(Records drawn from a dataset)
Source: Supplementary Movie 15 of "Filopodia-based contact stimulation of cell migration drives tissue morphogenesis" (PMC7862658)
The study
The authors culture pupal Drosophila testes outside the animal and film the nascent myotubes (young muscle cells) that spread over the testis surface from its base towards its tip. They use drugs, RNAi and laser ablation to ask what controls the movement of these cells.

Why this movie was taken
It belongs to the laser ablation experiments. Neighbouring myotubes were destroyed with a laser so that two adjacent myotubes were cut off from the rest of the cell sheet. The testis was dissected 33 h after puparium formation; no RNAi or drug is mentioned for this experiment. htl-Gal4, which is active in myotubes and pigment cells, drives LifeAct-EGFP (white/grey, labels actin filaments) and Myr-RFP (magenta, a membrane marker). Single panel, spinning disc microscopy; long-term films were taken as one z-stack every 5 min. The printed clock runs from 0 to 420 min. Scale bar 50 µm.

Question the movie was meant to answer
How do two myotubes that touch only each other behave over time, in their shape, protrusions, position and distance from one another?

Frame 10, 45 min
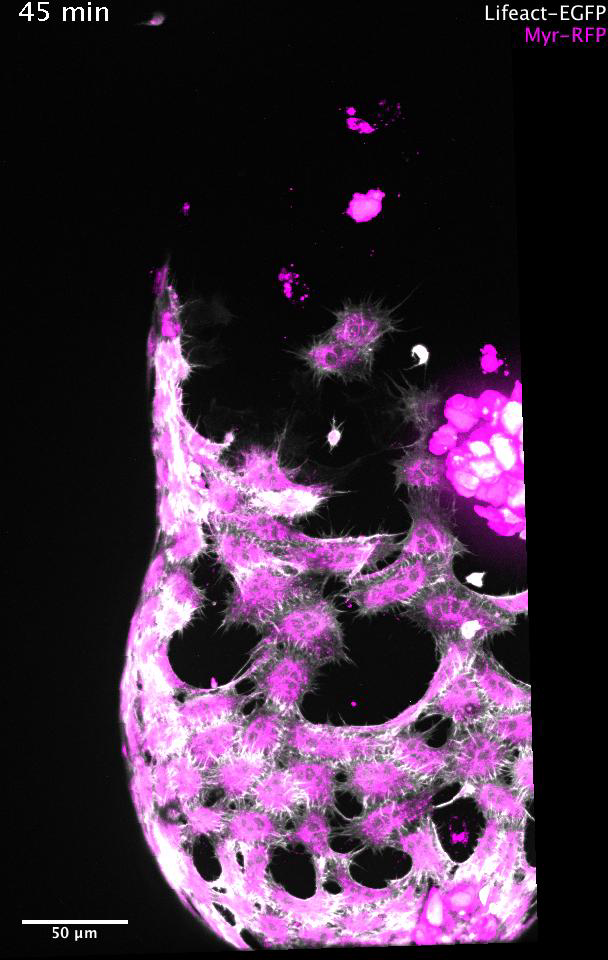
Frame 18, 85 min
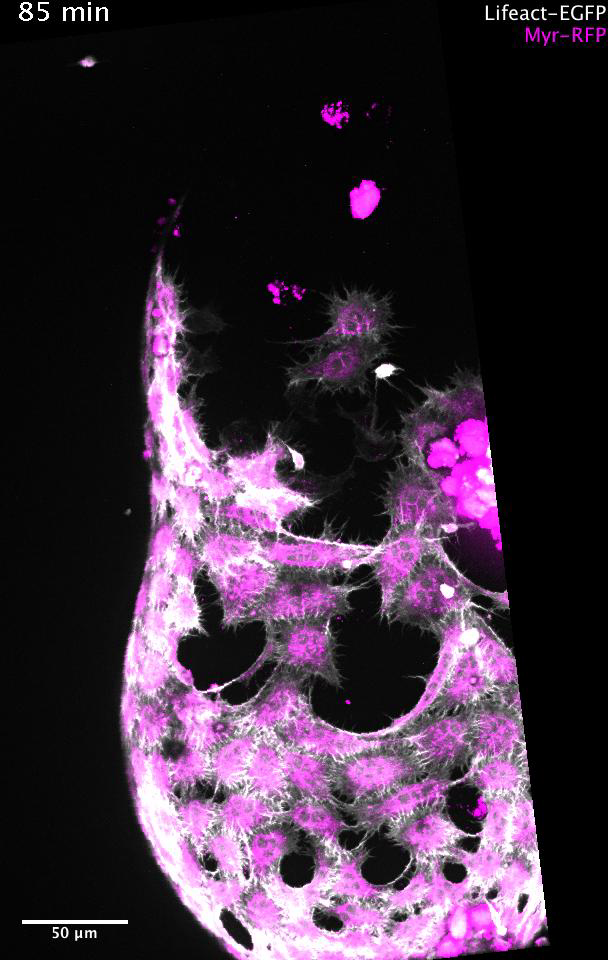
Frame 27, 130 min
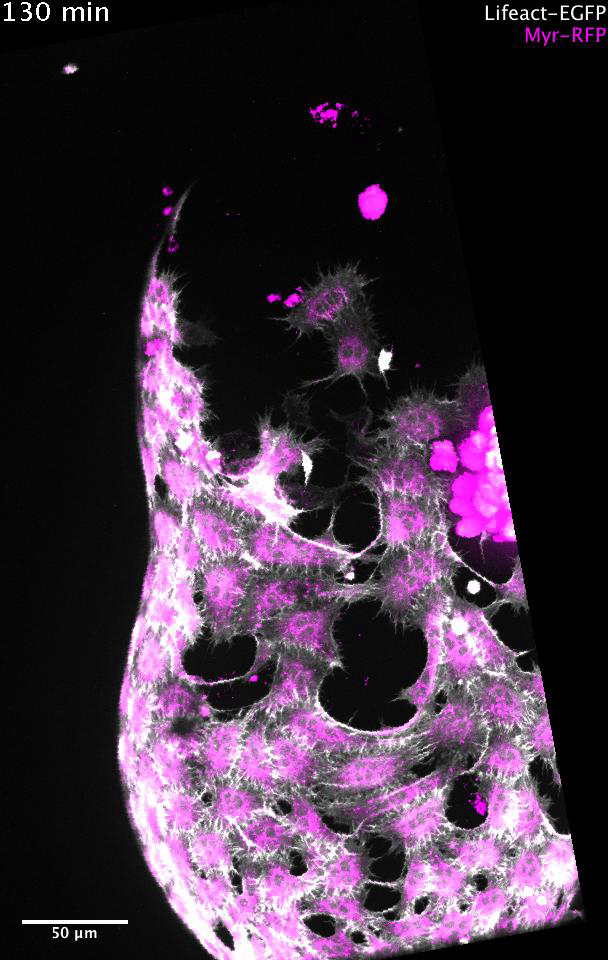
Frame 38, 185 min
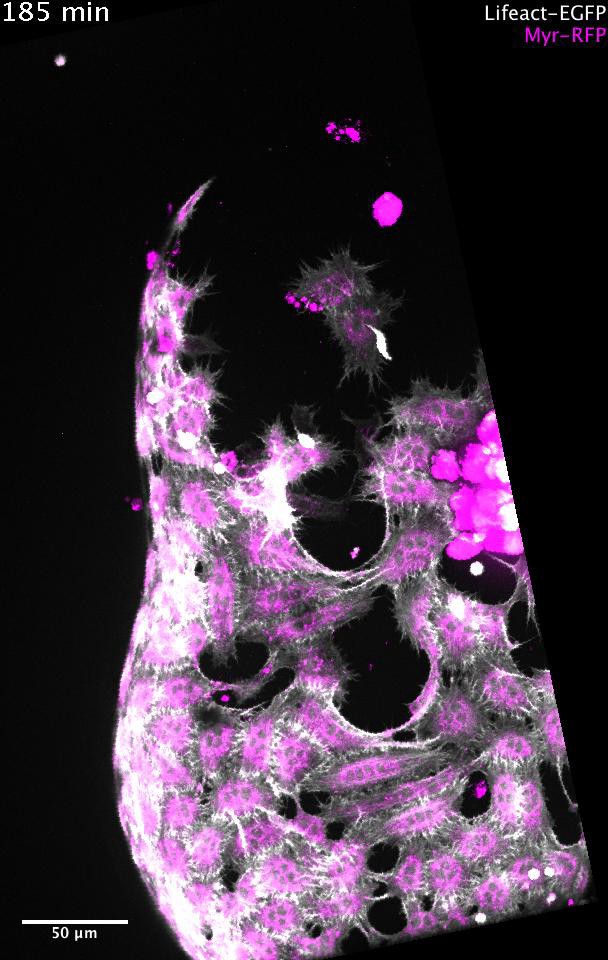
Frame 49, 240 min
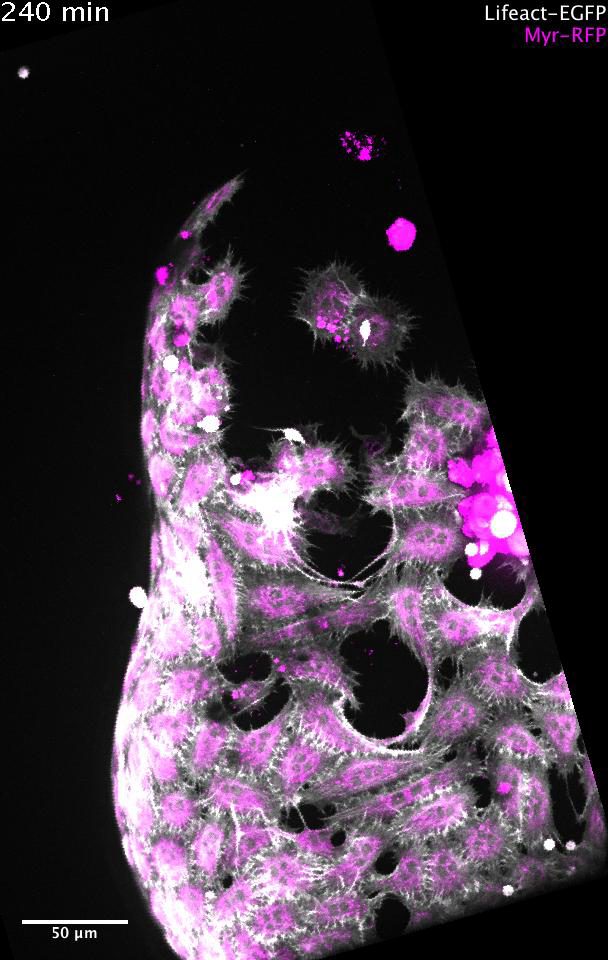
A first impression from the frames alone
The isolated pair turns in one sense by about a quarter turn, then stops at about the time of re-contact. Seen: the line from the basal to the tipward cell swings progressively one way. It is oblique at 45 min, nearly along the testis axis at 85 min, tilted to the other side at 120-155 min, and close to across the axis at 240 min. By eye this is roughly 100 degrees. It then stops or swings back slightly once the column's filopodia reach the basal cell from about 250 min. The notes list these as separate turns, but together they read as one directional rotation. Established: adherent cell doublets in other systems can rotate persistently, with each cell following the other's rear. Inference: contact-dependent protrusion with only one partner may produce circling rather than straight travel, and a third contact may break it. The field itself appears to have been rotated by only about 15-20 degrees during registration, too little to explain the turn.

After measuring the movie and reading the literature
Cut-off muscle cell pair turns over a quarter-turn
In the only isolated pair we could examine, two young muscle cells cut off from their sheet stay joined and turn about each other by roughly 100 degrees in three hours, then stop; cell pairs of another type are already known to circle in culture.

This rests on one pair in one movie. No other opened movie (0 of 3) has a lasting isolated pair, and the sheet control failed its own positive test. Repeat, handedness, cell polarity and the effect of contact are therefore untested.

What is seen: when ablation leaves these two testis myotubes touching only each other, they stay joined and turn around their shared midpoint. At first they are long and lie side by side, and they round up over 45 min. The line joining them then turns counter-clockwise from about 45 deg, through the testis axis at roughly 105 min, to about 150 deg at 240 min. Hand and automatic tracking give 103 and 118 deg for 45-240 min, with 11 of 13 quarter-hour steps in the same sense. The cleanest part, before debris covers the cells, gives about 80 deg.

Image alignment explains only about 14 deg. Residual turning of nearby tissue is small: opposite in the lower sheet and right column, slightly the same way at the left edge. The cells were displaced in opposite sideways directions while both moved about 11 um tipward.

What speaks against a smooth, regulated rotation: the turn nearly pauses at 150-195 min with a small backward step, and after its peak the automatic angle falls back, by 25 deg between 240 and 420 min; the hand track shows no net change then. The stop, at about 220-230 min, coincides with filopodial contact at 220-225 min that lasts from about 235-250 min. But an apparent touch at 110-115 min fell in the fastest phase, and the pause began before the touch at 155-160 min. A causal role for contact is not shown.

The paper says pairs neither separate nor polarise and keep a constant distance. Fig. 5h' shows this pair to 75 min; Fig. 5i and j plot movement direction and distance, which would not reveal this turning. Rotation of the pair was not found in text or supplement.

Circling of joined pairs is known: 57 cancer-cell doublets almost invariably rotated, with reversals, and a model with self-propulsion plus adhesion reproduced it. The simplest account is that this pair did the same; only the setting is new. With about a third of a turn or less, random turning remains a serious rival, and the sign test (p=0.03) was set up after the fact. The useful next step is to plot pair-axis angle for the other ablated pairs behind Fig. 5j.

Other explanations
1. Random turning that happened to run mostly one way, about 28%. For: n=1, the pause, the later drift back. A random-sign test on six 30-min steps gives p=0.03, but step and window were chosen after seeing the movie.
2. Rounding up after ablation and passive pull, about 10%. For: both cells shorten during 0-45 min, so early angles partly reflect shape. Against: most of the turn comes after rounding.
3. Registration or tissue shear, about 3%. About 14 deg of frame rotation; residual tissue turn is small, opposite in the lower sheet and right column but slightly the same sense at the left edge.
4. Swapped identities or debris drawing the centroid, about 2% for the turn as a whole; it does affect angles after 180 min.
5. Inherent handedness (for example myosin 1D), about 2%. One pair cannot test it.
The stop: chance, steric or tether arrest by the column, or debris on the cells cannot be separated.

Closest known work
Nearest: PMC8491951 (opened). 57 MDA-MB-231 doublets almost invariably rotate, with intermittent reversals and a mean period of 305 min; a Potts model with self-propulsion plus adhesion reproduces it. Same: two adherent cells circling while joined. Differs: human cancer cells in culture and up to several turns. What is left as new is only the setting: one fly myotube pair on its organ after ablation, about a third of a turn or less.
PMC7862658 (opened, source): same pair, no rotation reported.
PMC5769643 (opened by keyword): testis myotube migration; no rotation in the passages returned.
PMC9943890 (abstract only): T84 colonies rotate freely; larger groups.
PMC4682055 (abstract only): myosinID-linked left-right movement in fly genitalia; relevant only to handedness.

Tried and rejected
Advected optical flow as a sheet control: dropped, because it recovered only 33 deg of the pair's visible turn of about 100. Its outputs, which do not count: the central 90% of point pairs ranged over about -35 to +41 deg in the main sheet, -20 to +25 in WT and -50 to +31 in N-cad RNAi. Turns over 90 deg were 0.26% of main-sheet point pairs, 0 in WT and 0.02% in N-cad RNAi. It therefore neither supports nor excludes similar turning in an intact sheet.
Movie 12: front cells change neighbours but no lasting isolated pair at coarse sampling. Movie 14: one cell, briefly isolated, no pair axis. Movie 10: no isolated pair.
Six searches on pair or cluster rotation gave one close match; three on testis myotubes gave no rotation report among titles and abstracts.

• Goal of the exercise: Find the lines above that contain the word "drives" and copy each one.

• Solved exercise:
Source: Supplementary Movie 15 of "Filopodia-based contact stimulation of cell migration drives tissue morphogenesis" (PMC7862658)
It belongs to the laser ablation experiments. Neighbouring myotubes were destroyed with a laser so that two adjacent myotubes were cut off from the rest of the cell sheet. The testis was dissected 33 h after puparium formation; no RNAi or drug is mentioned for this experiment. htl-Gal4, which is active in myotubes and pigment cells, drives LifeAct-EGFP (white/grey, labels actin filaments) and Myr-RFP (magenta, a membrane marker). Single panel, spinning disc microscopy; long-term films were taken as one z-stack every 5 min. The printed clock runs from 0 to 420 min. Scale bar 50 µm.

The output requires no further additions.